* [What you need to do]: Output every entry exactly, without any pictures.

* [Extracted records]:
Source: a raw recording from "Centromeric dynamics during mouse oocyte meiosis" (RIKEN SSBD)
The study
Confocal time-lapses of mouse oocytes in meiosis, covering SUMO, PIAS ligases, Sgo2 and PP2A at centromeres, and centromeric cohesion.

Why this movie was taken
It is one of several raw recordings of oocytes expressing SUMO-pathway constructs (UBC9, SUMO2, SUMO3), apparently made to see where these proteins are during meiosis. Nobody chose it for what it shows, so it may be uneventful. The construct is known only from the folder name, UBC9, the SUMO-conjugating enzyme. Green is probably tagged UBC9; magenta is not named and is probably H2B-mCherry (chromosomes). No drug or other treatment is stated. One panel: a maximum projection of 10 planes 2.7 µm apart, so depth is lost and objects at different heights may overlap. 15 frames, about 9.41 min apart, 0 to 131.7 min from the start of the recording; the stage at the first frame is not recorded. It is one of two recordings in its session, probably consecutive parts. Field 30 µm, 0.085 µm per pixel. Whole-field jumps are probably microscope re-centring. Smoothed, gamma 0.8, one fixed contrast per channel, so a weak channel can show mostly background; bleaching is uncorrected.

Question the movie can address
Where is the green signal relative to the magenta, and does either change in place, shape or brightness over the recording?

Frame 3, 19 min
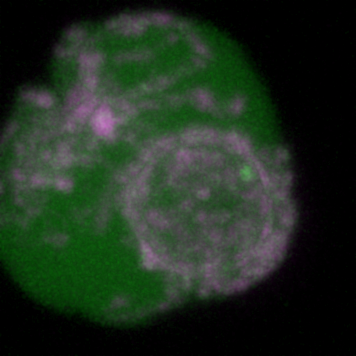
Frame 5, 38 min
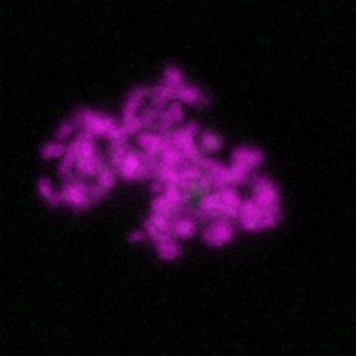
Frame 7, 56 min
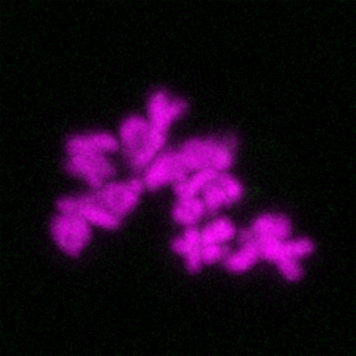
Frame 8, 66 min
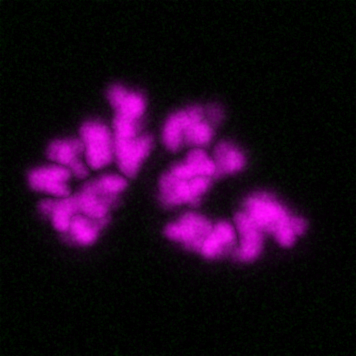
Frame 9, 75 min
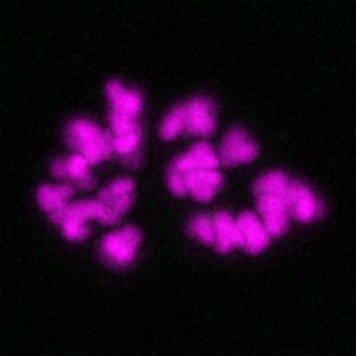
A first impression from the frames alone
A chromosome-associated UBC9 fraction outlasts loss of the soluble pool, then fades as H2B brightens. Seen: after the nucleoplasmic pool disperses by 28 min, UBC9 still outlines chromatin several times above cytoplasm; per the notes it halves by 38 min and again by 47 min. H2B brightens over the same time, so spillover cannot explain the early signal: it should have risen. Inference: UBC9 is retained by substrates or SUMO chains on chromatin and leaves as chromosomes compact, which may mark a brief window of chromosomal SUMO conjugation at meiotic entry. Bleaching may contribute.

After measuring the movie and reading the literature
Tagged UBC9 fades quickly from egg chromosomes
In 2 of 2 mouse egg cells filmed as the nucleus broke open, some of the SUMO-attaching enzyme UBC9 stayed on the chromosomes and fell to about a third or less within 20 minutes, sooner than SUMO3 or SUMO2 in one sister recording each; why it leaves was not tested.

First, what is missing: no matched illumination record, no inert nuclear protein, no mutants and no FRAP. The loss is measured; its cause is not.

A fully grown mouse oocyte concentrates SUMO enzymes in its nucleus. When the envelope breaks, the soluble part is diluted into the egg and whatever is held on chromatin becomes visible. In this movie, between 19 and 28 min the nuclear pool of tagged UBC9 disperses and leaves a dim signal shaped like the chromosomes. It follows H2B in fine detail (r 0.69 at 28 min, 0.67 at 38 min; shifted controls near zero) and its excess falls 1, 0.58, 0.31, 0.30 from 28 to 56 min. The second oocyte gives 1, 0.68, 0.31, 0.22, so this is 2 of 2. Maximum projection does not explain it: over the first three post-breakdown frames summed H2B is constant while summed green falls to 0.23. Spillover can explain at most about 7% of the first value. There is an unexplained stall from 47 to 56 min, with a jump in background.

Bleaching was the open question, and the sister movies help without closing it. Over the same two scans green per H2B falls to 0.23 and 0.24 for UBC9, but only to 0.80 for SUMO3 and 0.81 for SUMO2. Half-times are 8.5–13.4 min for UBC9, 25–35 min for SUMO3 and 35–66 min for SUMO2, across every measure used. Against this, SUMO2 in the densest chromatin drops to 0.69 in one scan, both SUMO pools decline per H2B from the start, each SUMO is one oocyte, and breakdown is timed only to 9.4 min. Total green before breakdown is stable, though import could hide bleaching. I put release as the main cause at 70%.

Mechanism is weaker still. UBC9 was already on chromatin before breakdown, so this is a remnant and not fresh loading. If SUMO chains held it, it should not leave well before SUMO2/3; other partners or altered UBC9 fit as well, and non-specific stickiness is not excluded. A link to compaction is only timing, and no conjugation was measured.

The record has no text. The file name points to Figure S1C, so the source probably shows UBC9 localisation, but the paper was not found. The nearest paper opened, PMC9194678, shows SUMO gathering round mouse oocyte chromosomes; in worm oocytes UBC-9 leaves ring complexes before SUMO at anaphase (PMC6138424). What remains new is a live time course for UBC9 in two oocytes, and a suggested order that needs both proteins imaged in one cell.

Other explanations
1. Photobleaching of a trapped pool (0.2 as main cause; a minor share is likely). For: steady fall once resupply ends; SUMO pools also decline per H2B from the start. Against: stable before breakdown; far slower SUMO losses over equal numbers of scans; background green rises 1.3→3.4. Not excluded if UBC9 laser power or tag differs.
2. Late escape of soluble UBC9 from a part-open nucleus (about 0.1 as main cause; may add to the 28-min value). Against: fine match to H2B at 28 and 38 min.
3. H2B spillover (<0.02 for frames 4–5; may make the late tail). Against: the channels move in opposite directions.
4. Maximum projection, focus or drift (<0.05). Compaction in a maximum projection would brighten green as it does H2B, and summed H2B is constant while green drops fourfold.
5. Non-specific stickiness of an overexpressed tagged protein (about 0.25 as the reason for retention; compatible with real release). No inert control.

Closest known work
Nearest: PMC9194678, opened (passages): mouse oocytes, fixed; SUMO on peri-centromeric heterochromatin before maturation and gathering round chromosomes after resumption; Ubc9 in nuclear speckles when transcription is blocked. Same cell and pathway; no Ubc9 time course through breakdown in the passages seen. Left as new: the live time course of tagged UBC9 leaving chromatin after breakdown, n=2.
PMC6138424, opened (passages): C. elegans oocytes; UBC-9 and GEI-17 leave ring complexes in early anaphase while SUMO persists there. Same order of departure; other stage, structure and species.
PMC4268692, opened (passages): C. elegans embryos; mCherry-SUMO is released at envelope breakdown then rises on chromatin by metaphase; UBC-9 antibody marks DNA and envelope. Differs: SUMO rises, mitosis.
PMC4616058, opened (passages): mouse oocyte SUMO-2/3 at centromeres, SUMO-1 on spindle; no UBC9 dynamics seen.
PMC8206635, opened (passages): review; Ubc9 and oocyte maturation; no kinetics seen.
PMC13484688, only abstract available: UBC9 K14 auto-sumoylation in meiotic prophase.
PMC8823707, opened: prophase chromatin proteomics; no match for SUMO, UBE2I or PIAS.

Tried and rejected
SUMO2/3 as strictly flat after breakdown: rejected, true only for mean excess, not per H2B or in dense chromatin. Compaction expelling bound protein: neither shown nor excluded; SUMO2 mean excess holds while chromatin area shrinks, but its dense-chromatin signal falls. Spillover: rejected for early frames. Long UBC9 movies as tests of the fade: rejected, they start after breakdown with separate contrast; L26 starts with patchy chromosome signal, ratio 2.1 falling to 1.3 by frame 31, and L28 with weaker, 1.37; neither is a clean test. Later return to chromosomes: excess rises around frames 77–91 in L28, weakly in L26; stage and spillover not controlled, so not claimed. The timing script failed on SUMO2, which never reached 25%; redone in a check. Searches for a mouse oocyte UBC9 time course found none.

* [Solution]:
Source: a raw recording from "Centromeric dynamics during mouse oocyte meiosis" (RIKEN SSBD)
The study
Confocal time-lapses of mouse oocytes in meiosis, covering SUMO, PIAS ligases, Sgo2 and PP2A at centromeres, and centromeric cohesion.

Why this movie was taken
It is one of several raw recordings of oocytes expressing SUMO-pathway constructs (UBC9, SUMO2, SUMO3), apparently made to see where these proteins are during meiosis. Nobody chose it for what it shows, so it may be uneventful. The construct is known only from the folder name, UBC9, the SUMO-conjugating enzyme. Green is probably tagged UBC9; magenta is not named and is probably H2B-mCherry (chromosomes). No drug or other treatment is stated. One panel: a maximum projection of 10 planes 2.7 µm apart, so depth is lost and objects at different heights may overlap. 15 frames, about 9.41 min apart, 0 to 131.7 min from the start of the recording; the stage at the first frame is not recorded. It is one of two recordings in its session, probably consecutive parts. Field 30 µm, 0.085 µm per pixel. Whole-field jumps are probably microscope re-centring. Smoothed, gamma 0.8, one fixed contrast per channel, so a weak channel can show mostly background; bleaching is uncorrected.

Question the movie can address
Where is the green signal relative to the magenta, and does either change in place, shape or brightness over the recording?

Frame 3, 19 min
Frame 5, 38 min
Frame 7, 56 min
Frame 8, 66 min
Frame 9, 75 min
A first impression from the frames alone
A chromosome-associated UBC9 fraction outlasts loss of the soluble pool, then fades as H2B brightens. Seen: after the nucleoplasmic pool disperses by 28 min, UBC9 still outlines chromatin several times above cytoplasm; per the notes it halves by 38 min and again by 47 min. H2B brightens over the same time, so spillover cannot explain the early signal: it should have risen. Inference: UBC9 is retained by substrates or SUMO chains on chromatin and leaves as chromosomes compact, which may mark a brief window of chromosomal SUMO conjugation at meiotic entry. Bleaching may contribute.

After measuring the movie and reading the literature
Tagged UBC9 fades quickly from egg chromosomes
In 2 of 2 mouse egg cells filmed as the nucleus broke open, some of the SUMO-attaching enzyme UBC9 stayed on the chromosomes and fell to about a third or less within 20 minutes, sooner than SUMO3 or SUMO2 in one sister recording each; why it leaves was not tested.

First, what is missing: no matched illumination record, no inert nuclear protein, no mutants and no FRAP. The loss is measured; its cause is not.

A fully grown mouse oocyte concentrates SUMO enzymes in its nucleus. When the envelope breaks, the soluble part is diluted into the egg and whatever is held on chromatin becomes visible. In this movie, between 19 and 28 min the nuclear pool of tagged UBC9 disperses and leaves a dim signal shaped like the chromosomes. It follows H2B in fine detail (r 0.69 at 28 min, 0.67 at 38 min; shifted controls near zero) and its excess falls 1, 0.58, 0.31, 0.30 from 28 to 56 min. The second oocyte gives 1, 0.68, 0.31, 0.22, so this is 2 of 2. Maximum projection does not explain it: over the first three post-breakdown frames summed H2B is constant while summed green falls to 0.23. Spillover can explain at most about 7% of the first value. There is an unexplained stall from 47 to 56 min, with a jump in background.

Bleaching was the open question, and the sister movies help without closing it. Over the same two scans green per H2B falls to 0.23 and 0.24 for UBC9, but only to 0.80 for SUMO3 and 0.81 for SUMO2. Half-times are 8.5–13.4 min for UBC9, 25–35 min for SUMO3 and 35–66 min for SUMO2, across every measure used. Against this, SUMO2 in the densest chromatin drops to 0.69 in one scan, both SUMO pools decline per H2B from the start, each SUMO is one oocyte, and breakdown is timed only to 9.4 min. Total green before breakdown is stable, though import could hide bleaching. I put release as the main cause at 70%.

Mechanism is weaker still. UBC9 was already on chromatin before breakdown, so this is a remnant and not fresh loading. If SUMO chains held it, it should not leave well before SUMO2/3; other partners or altered UBC9 fit as well, and non-specific stickiness is not excluded. A link to compaction is only timing, and no conjugation was measured.

The record has no text. The file name points to Figure S1C, so the source probably shows UBC9 localisation, but the paper was not found. The nearest paper opened, PMC9194678, shows SUMO gathering round mouse oocyte chromosomes; in worm oocytes UBC-9 leaves ring complexes before SUMO at anaphase (PMC6138424). What remains new is a live time course for UBC9 in two oocytes, and a suggested order that needs both proteins imaged in one cell.

Other explanations
1. Photobleaching of a trapped pool (0.2 as main cause; a minor share is likely). For: steady fall once resupply ends; SUMO pools also decline per H2B from the start. Against: stable before breakdown; far slower SUMO losses over equal numbers of scans; background green rises 1.3→3.4. Not excluded if UBC9 laser power or tag differs.
2. Late escape of soluble UBC9 from a part-open nucleus (about 0.1 as main cause; may add to the 28-min value). Against: fine match to H2B at 28 and 38 min.
3. H2B spillover (<0.02 for frames 4–5; may make the late tail). Against: the channels move in opposite directions.
4. Maximum projection, focus or drift (<0.05). Compaction in a maximum projection would brighten green as it does H2B, and summed H2B is constant while green drops fourfold.
5. Non-specific stickiness of an overexpressed tagged protein (about 0.25 as the reason for retention; compatible with real release). No inert control.

Closest known work
Nearest: PMC9194678, opened (passages): mouse oocytes, fixed; SUMO on peri-centromeric heterochromatin before maturation and gathering round chromosomes after resumption; Ubc9 in nuclear speckles when transcription is blocked. Same cell and pathway; no Ubc9 time course through breakdown in the passages seen. Left as new: the live time course of tagged UBC9 leaving chromatin after breakdown, n=2.
PMC6138424, opened (passages): C. elegans oocytes; UBC-9 and GEI-17 leave ring complexes in early anaphase while SUMO persists there. Same order of departure; other stage, structure and species.
PMC4268692, opened (passages): C. elegans embryos; mCherry-SUMO is released at envelope breakdown then rises on chromatin by metaphase; UBC-9 antibody marks DNA and envelope. Differs: SUMO rises, mitosis.
PMC4616058, opened (passages): mouse oocyte SUMO-2/3 at centromeres, SUMO-1 on spindle; no UBC9 dynamics seen.
PMC8206635, opened (passages): review; Ubc9 and oocyte maturation; no kinetics seen.
PMC13484688, only abstract available: UBC9 K14 auto-sumoylation in meiotic prophase.
PMC8823707, opened: prophase chromatin proteomics; no match for SUMO, UBE2I or PIAS.

Tried and rejected
SUMO2/3 as strictly flat after breakdown: rejected, true only for mean excess, not per H2B or in dense chromatin. Compaction expelling bound protein: neither shown nor excluded; SUMO2 mean excess holds while chromatin area shrinks, but its dense-chromatin signal falls. Spillover: rejected for early frames. Long UBC9 movies as tests of the fade: rejected, they start after breakdown with separate contrast; L26 starts with patchy chromosome signal, ratio 2.1 falling to 1.3 by frame 31, and L28 with weaker, 1.37; neither is a clean test. Later return to chromosomes: excess rises around frames 77–91 in L28, weakly in L26; stage and spillover not controlled, so not claimed. The timing script failed on SUMO2, which never reached 25%; redone in a check. Searches for a mouse oocyte UBC9 time course found none.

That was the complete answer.